(Collected data)
# # # # #

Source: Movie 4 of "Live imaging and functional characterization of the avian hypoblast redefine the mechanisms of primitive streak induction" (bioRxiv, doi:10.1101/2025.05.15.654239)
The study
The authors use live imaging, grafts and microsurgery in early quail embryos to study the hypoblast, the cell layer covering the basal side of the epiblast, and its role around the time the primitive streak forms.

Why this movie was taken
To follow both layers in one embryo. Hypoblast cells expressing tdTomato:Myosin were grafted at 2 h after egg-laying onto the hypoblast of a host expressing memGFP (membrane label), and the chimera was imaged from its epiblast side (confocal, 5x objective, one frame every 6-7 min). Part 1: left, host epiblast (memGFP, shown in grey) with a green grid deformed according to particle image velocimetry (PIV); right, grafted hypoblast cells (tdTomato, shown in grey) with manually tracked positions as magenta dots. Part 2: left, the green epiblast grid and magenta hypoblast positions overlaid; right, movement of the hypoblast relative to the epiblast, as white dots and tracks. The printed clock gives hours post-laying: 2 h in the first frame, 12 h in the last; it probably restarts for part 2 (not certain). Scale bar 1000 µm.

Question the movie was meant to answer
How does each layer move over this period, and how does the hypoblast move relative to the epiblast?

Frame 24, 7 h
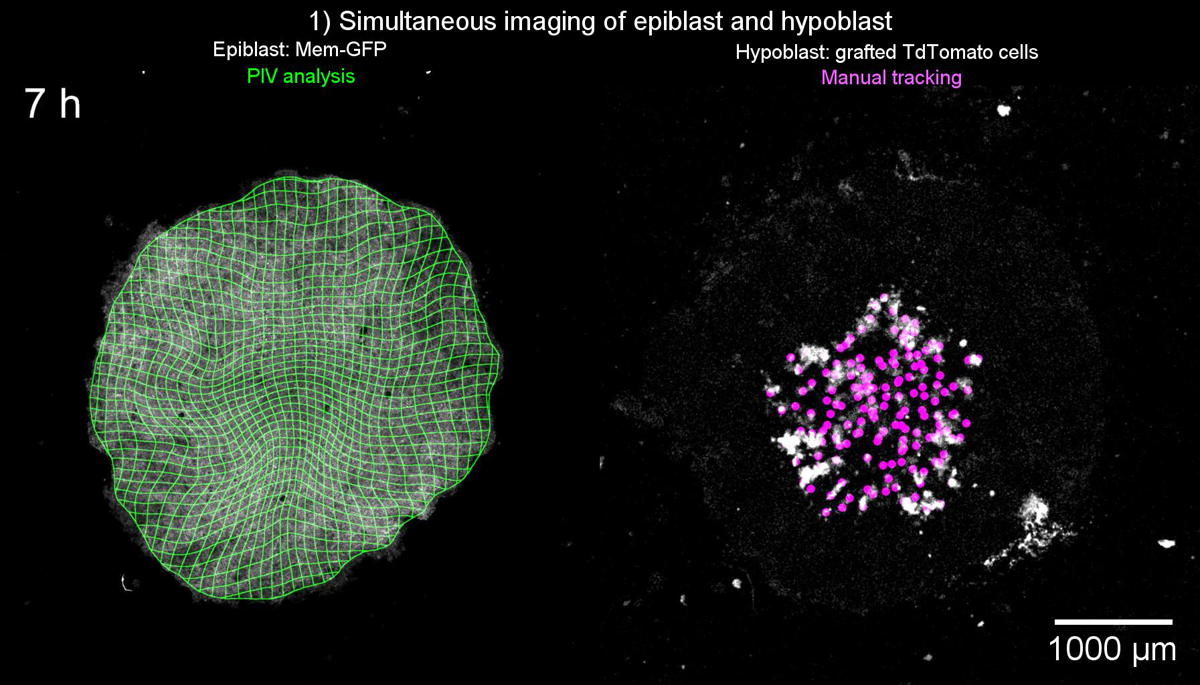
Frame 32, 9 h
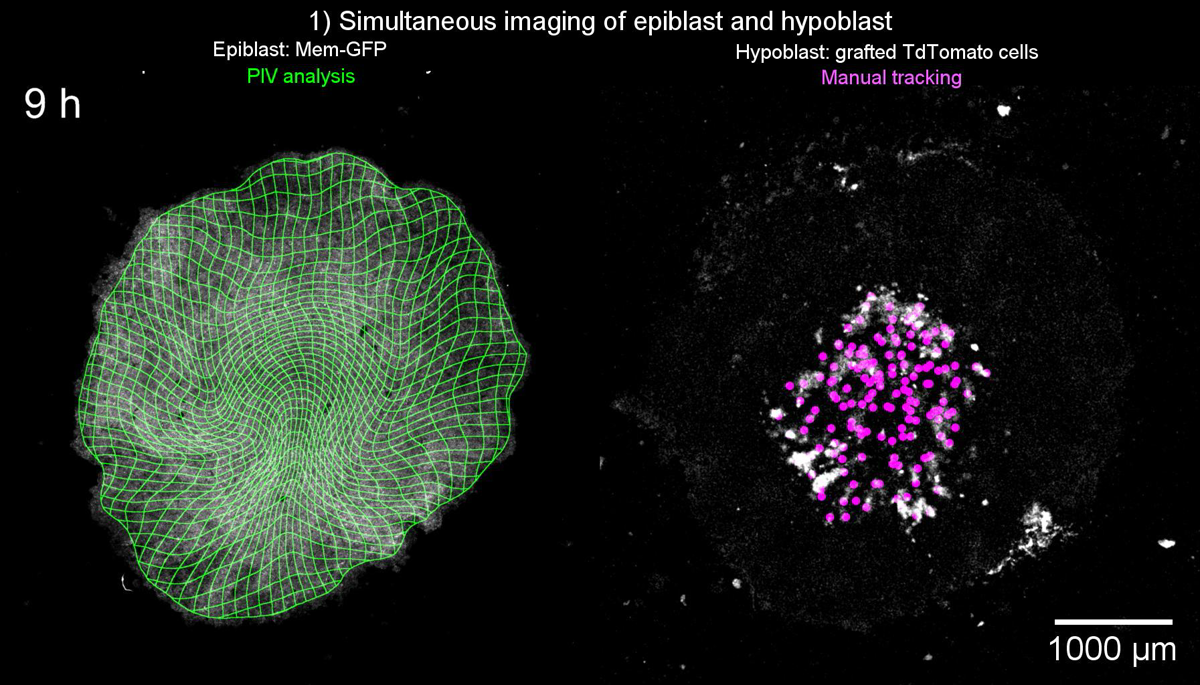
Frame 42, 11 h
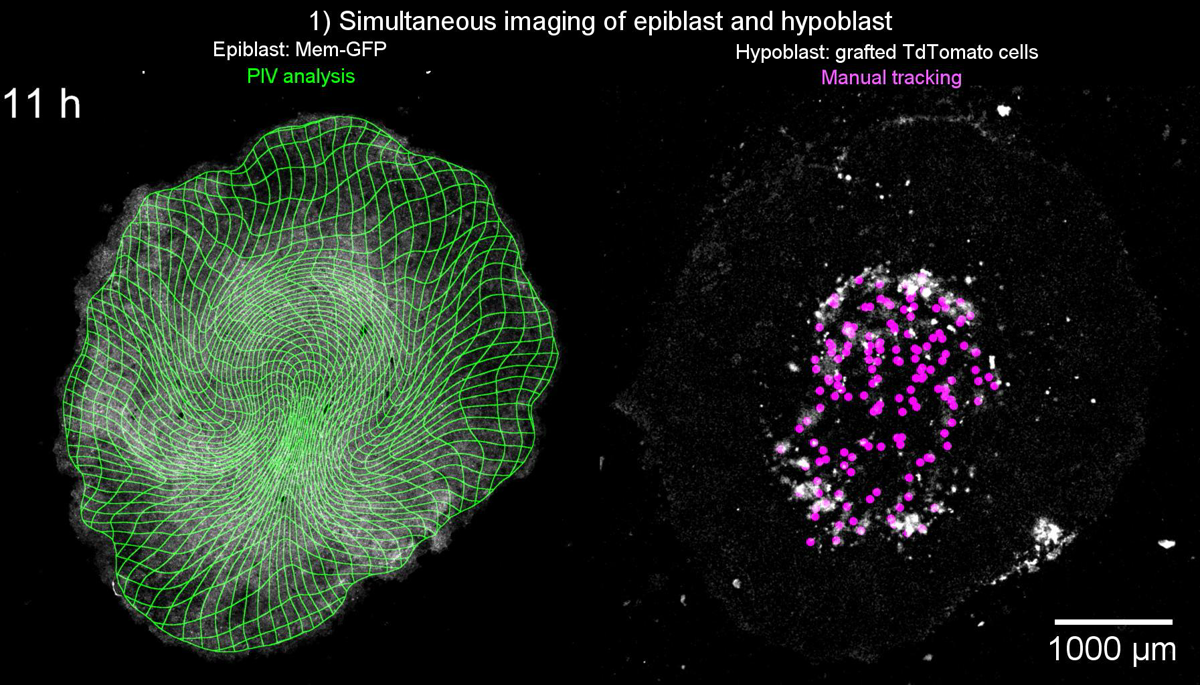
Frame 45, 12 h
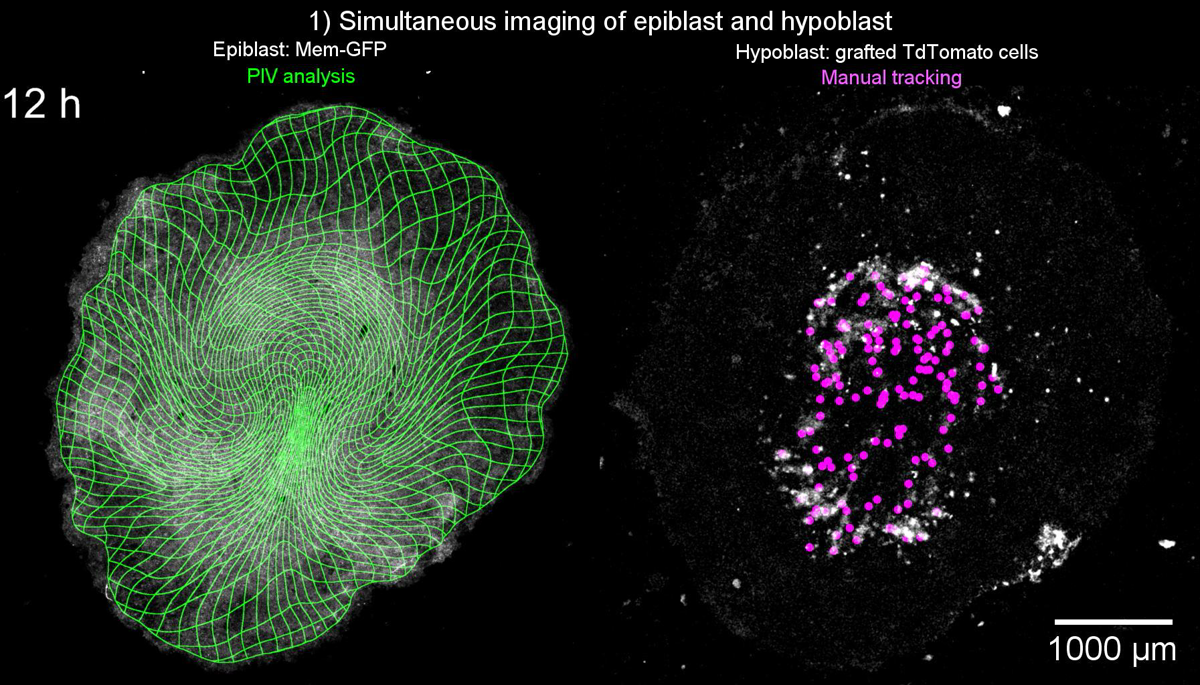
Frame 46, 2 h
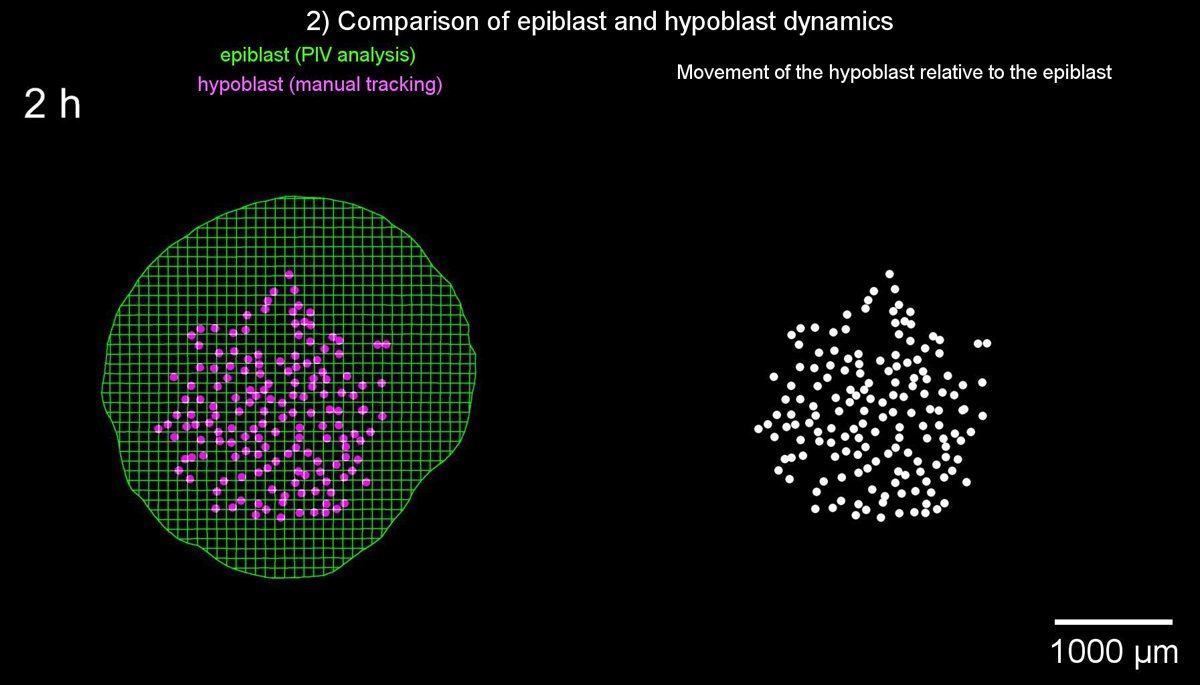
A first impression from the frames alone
The labelled hypoblast opens from within, leaving a rear group behind instead of clearing from the posterior edge. Seen: from about 9-10 h labelled and tracked cells thin out on both sides of the converging midline. By 12 h a broad anterior arc and a separate rear group flank a sparse middle zone, and the rear group moves posteriorly rather than anteriorly. Established: the classical account has the hypoblast displaced from posterior to anterior, which predicts clearing that begins at the rear. Inference: stretching along the midline by the extending epiblast, displacement by ingressing cells at the streak, or unlabelled host hypoblast filling in could each split the field. If real, the loss of hypoblast cover, and so of its Nodal and Wnt inhibitors, would start around the streak itself rather than behind it.

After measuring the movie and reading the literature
Stretched, thinned hypoblast, not a hole
In one quail embryo, labelled cells of the layer under the forming primitive streak split into a front arc and a rear group that moves backwards, but in the three movies where the whole layer is visible it still looks continuous at 12 h, and the authors already map this deformation.

The first reader saw the labelled hypoblast split into a front arc and a rear group and asked whether the streak loses its hypoblast cover from within. The decisive test, sections or a whole-layer label in this same chimera, does not exist, so what fills its sparse zone is untested.

The movement is seen, in one chimera. Grey label in the middle falls several-fold between 2 and 12 h while front and rear stay bright; dots there fall from 58 to 23 per mm2. About 22 of 24 dots ending at the rear moved posteriorly. Chosen by starting position, which is fairer, 9 of the 13 rearmost did. No drift or splice was found.

A hole is another matter. Only islands were grafted, and the largest dot-free circle equals chance, a weak test. The whole layer can be seen in three other movies, and in 0 of 3 does a gap persist at 12 h. Only Movie 2 was measured: coverage falls from 0.87 to 0.52, yet the largest unlabelled circle is 24 um in radius, whereas the same measure finds 62-75 um at real edge notches. Movie 1 and Movie 5 sham were judged by eye. In Movie 5 dark areas come and go; I take the later ones as optical, unproven.

Why the middle thins is inferred. Stretch of an intact layer dragged by the epiblast fits the filter experiment and the paper's expansion maps. Several measurements go against a simple stretch account. Expansion in my tracks is confined to the 17 rearmost starters, and the local area ratio is below 1 where most mid-zone cells began. Movie 2 thins everywhere, its lowest point lies near the graft edge, and fading could contribute. A nuclear count showed no density change, though it was unreliable. Inflow of unlabelled posterior host hypoblast is a close alternative.

The inferred loss of cover and inhibitors is not supported. In hypoblast view at 12 h the mid zone is NODAL-high and FOXA2-low, and the authors backtrack it to the transition region in 4 of 4 embryos. They attribute the low inhibitor expression to regulation.

That the hypoblast is not simply displaced forwards, as older accounts hold, is the source paper's main claim; its Fig 2B shows this chimera with its two groups and Supp Fig 3 the tracks. The finding is therefore already in the paper. Whether the thinned layer breaks after 12 h remains unknown.

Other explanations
(1) Unlabelled host hypoblast fills the middle: about 60% as a contributor, about 35% as the main cause. FOR: islands were grafted; in Fig 1D' and Supp Fig 5 (4 of 4 embryos) transition-zone and posterior hypoblast form this central region by 12 h. AGAINST as sole cause: tracked cells themselves separate front from rear. Untested: host cells not visible.
(2) Chance and sparse labelling: about 25% contributory. FOR: dot-free circle equals chance. AGAINST: abundant grey label at mid level at 2 h is later lost.
(3) Optical loss below the thick streak, or bleaching: about 20% contributory to the grey signal; would not move tracked cells apart. Untested.
(4) Ingressing mesendoderm opens the layer by 12 h: about 5-10%. AGAINST: no lasting gap in 3 of 3 whole-layer movies. Untested by section.
(5) Movie 5 sham, frames 7-10 and 20-24: dark areas within the sheet, which on their face speak against continuity. At frames 20-24 the band has straight edges, shifts from left to right and is filled by frame 26; I infer a focus or optical artefact, not proven.

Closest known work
Nearest: the source preprint (10.1101/2025.05.15.654239, opened): same chimera, same flows, same stage; it plots the front/rear separation and area expansion and argues for continuity. Nothing substantial is left as new beyond the unremarked two-group look of the mosaic. PMC7058932 (opened at passages): endoblast starts to displace the hypoblast at EGK XIII-XIV and hypoblast genes become absent posteriorly; same question, posterior-edge displacement instead. PMC7511600 (opened at passages): review giving the same displacement and the CER1-release proposal; differs likewise. PMC11087055 (abstract only): counter-rotating epiblast flow; no hypoblast result in the abstract. PMC1852305 (abstract only): chick hypoblast transfection; not this observation.

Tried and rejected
Peak-counting of nuclei in Movie 2 gave a constant density of about 1300 per mm2 at all times. Taken at face value this speaks against thinning; I discarded it because it was limited by noise peaks and missed thinning visible by eye, and used thresholded coverage, which is itself sensitive to fading. Movie 5 density maps are confounded by the drawn grid and by transient dark bands. One script failed part-way and its dot statistics were rerun. Part 1 dot counts are unreliable over white signal, so part 2 was used for tracks; single links in dense areas may swap. Not run: midline-only coverage in Movie 2 at several thresholds.

# # # # #

▶ **PROBLEM**
From the first line to the last, retype the data exactly, but omit every image.

▶ **WRITTEN SOLUTION**
Source: Movie 4 of "Live imaging and functional characterization of the avian hypoblast redefine the mechanisms of primitive streak induction" (bioRxiv, doi:10.1101/2025.05.15.654239)
The study
The authors use live imaging, grafts and microsurgery in early quail embryos to study the hypoblast, the cell layer covering the basal side of the epiblast, and its role around the time the primitive streak forms.

Why this movie was taken
To follow both layers in one embryo. Hypoblast cells expressing tdTomato:Myosin were grafted at 2 h after egg-laying onto the hypoblast of a host expressing memGFP (membrane label), and the chimera was imaged from its epiblast side (confocal, 5x objective, one frame every 6-7 min). Part 1: left, host epiblast (memGFP, shown in grey) with a green grid deformed according to particle image velocimetry (PIV); right, grafted hypoblast cells (tdTomato, shown in grey) with manually tracked positions as magenta dots. Part 2: left, the green epiblast grid and magenta hypoblast positions overlaid; right, movement of the hypoblast relative to the epiblast, as white dots and tracks. The printed clock gives hours post-laying: 2 h in the first frame, 12 h in the last; it probably restarts for part 2 (not certain). Scale bar 1000 µm.

Question the movie was meant to answer
How does each layer move over this period, and how does the hypoblast move relative to the epiblast?

Frame 24, 7 h
Frame 32, 9 h
Frame 42, 11 h
Frame 45, 12 h
Frame 46, 2 h
A first impression from the frames alone
The labelled hypoblast opens from within, leaving a rear group behind instead of clearing from the posterior edge. Seen: from about 9-10 h labelled and tracked cells thin out on both sides of the converging midline. By 12 h a broad anterior arc and a separate rear group flank a sparse middle zone, and the rear group moves posteriorly rather than anteriorly. Established: the classical account has the hypoblast displaced from posterior to anterior, which predicts clearing that begins at the rear. Inference: stretching along the midline by the extending epiblast, displacement by ingressing cells at the streak, or unlabelled host hypoblast filling in could each split the field. If real, the loss of hypoblast cover, and so of its Nodal and Wnt inhibitors, would start around the streak itself rather than behind it.

After measuring the movie and reading the literature
Stretched, thinned hypoblast, not a hole
In one quail embryo, labelled cells of the layer under the forming primitive streak split into a front arc and a rear group that moves backwards, but in the three movies where the whole layer is visible it still looks continuous at 12 h, and the authors already map this deformation.

The first reader saw the labelled hypoblast split into a front arc and a rear group and asked whether the streak loses its hypoblast cover from within. The decisive test, sections or a whole-layer label in this same chimera, does not exist, so what fills its sparse zone is untested.

The movement is seen, in one chimera. Grey label in the middle falls several-fold between 2 and 12 h while front and rear stay bright; dots there fall from 58 to 23 per mm2. About 22 of 24 dots ending at the rear moved posteriorly. Chosen by starting position, which is fairer, 9 of the 13 rearmost did. No drift or splice was found.

A hole is another matter. Only islands were grafted, and the largest dot-free circle equals chance, a weak test. The whole layer can be seen in three other movies, and in 0 of 3 does a gap persist at 12 h. Only Movie 2 was measured: coverage falls from 0.87 to 0.52, yet the largest unlabelled circle is 24 um in radius, whereas the same measure finds 62-75 um at real edge notches. Movie 1 and Movie 5 sham were judged by eye. In Movie 5 dark areas come and go; I take the later ones as optical, unproven.

Why the middle thins is inferred. Stretch of an intact layer dragged by the epiblast fits the filter experiment and the paper's expansion maps. Several measurements go against a simple stretch account. Expansion in my tracks is confined to the 17 rearmost starters, and the local area ratio is below 1 where most mid-zone cells began. Movie 2 thins everywhere, its lowest point lies near the graft edge, and fading could contribute. A nuclear count showed no density change, though it was unreliable. Inflow of unlabelled posterior host hypoblast is a close alternative.

The inferred loss of cover and inhibitors is not supported. In hypoblast view at 12 h the mid zone is NODAL-high and FOXA2-low, and the authors backtrack it to the transition region in 4 of 4 embryos. They attribute the low inhibitor expression to regulation.

That the hypoblast is not simply displaced forwards, as older accounts hold, is the source paper's main claim; its Fig 2B shows this chimera with its two groups and Supp Fig 3 the tracks. The finding is therefore already in the paper. Whether the thinned layer breaks after 12 h remains unknown.

Other explanations
(1) Unlabelled host hypoblast fills the middle: about 60% as a contributor, about 35% as the main cause. FOR: islands were grafted; in Fig 1D' and Supp Fig 5 (4 of 4 embryos) transition-zone and posterior hypoblast form this central region by 12 h. AGAINST as sole cause: tracked cells themselves separate front from rear. Untested: host cells not visible.
(2) Chance and sparse labelling: about 25% contributory. FOR: dot-free circle equals chance. AGAINST: abundant grey label at mid level at 2 h is later lost.
(3) Optical loss below the thick streak, or bleaching: about 20% contributory to the grey signal; would not move tracked cells apart. Untested.
(4) Ingressing mesendoderm opens the layer by 12 h: about 5-10%. AGAINST: no lasting gap in 3 of 3 whole-layer movies. Untested by section.
(5) Movie 5 sham, frames 7-10 and 20-24: dark areas within the sheet, which on their face speak against continuity. At frames 20-24 the band has straight edges, shifts from left to right and is filled by frame 26; I infer a focus or optical artefact, not proven.

Closest known work
Nearest: the source preprint (10.1101/2025.05.15.654239, opened): same chimera, same flows, same stage; it plots the front/rear separation and area expansion and argues for continuity. Nothing substantial is left as new beyond the unremarked two-group look of the mosaic. PMC7058932 (opened at passages): endoblast starts to displace the hypoblast at EGK XIII-XIV and hypoblast genes become absent posteriorly; same question, posterior-edge displacement instead. PMC7511600 (opened at passages): review giving the same displacement and the CER1-release proposal; differs likewise. PMC11087055 (abstract only): counter-rotating epiblast flow; no hypoblast result in the abstract. PMC1852305 (abstract only): chick hypoblast transfection; not this observation.

Tried and rejected
Peak-counting of nuclei in Movie 2 gave a constant density of about 1300 per mm2 at all times. Taken at face value this speaks against thinning; I discarded it because it was limited by noise peaks and missed thinning visible by eye, and used thresholded coverage, which is itself sensitive to fading. Movie 5 density maps are confounded by the drawn grid and by transient dark bands. One script failed part-way and its dot statistics were rerun. Part 1 dot counts are unreliable over white signal, so part 2 was used for tracks; single links in dense areas may swap. Not run: midline-only coverage in Movie 2 at several thresholds.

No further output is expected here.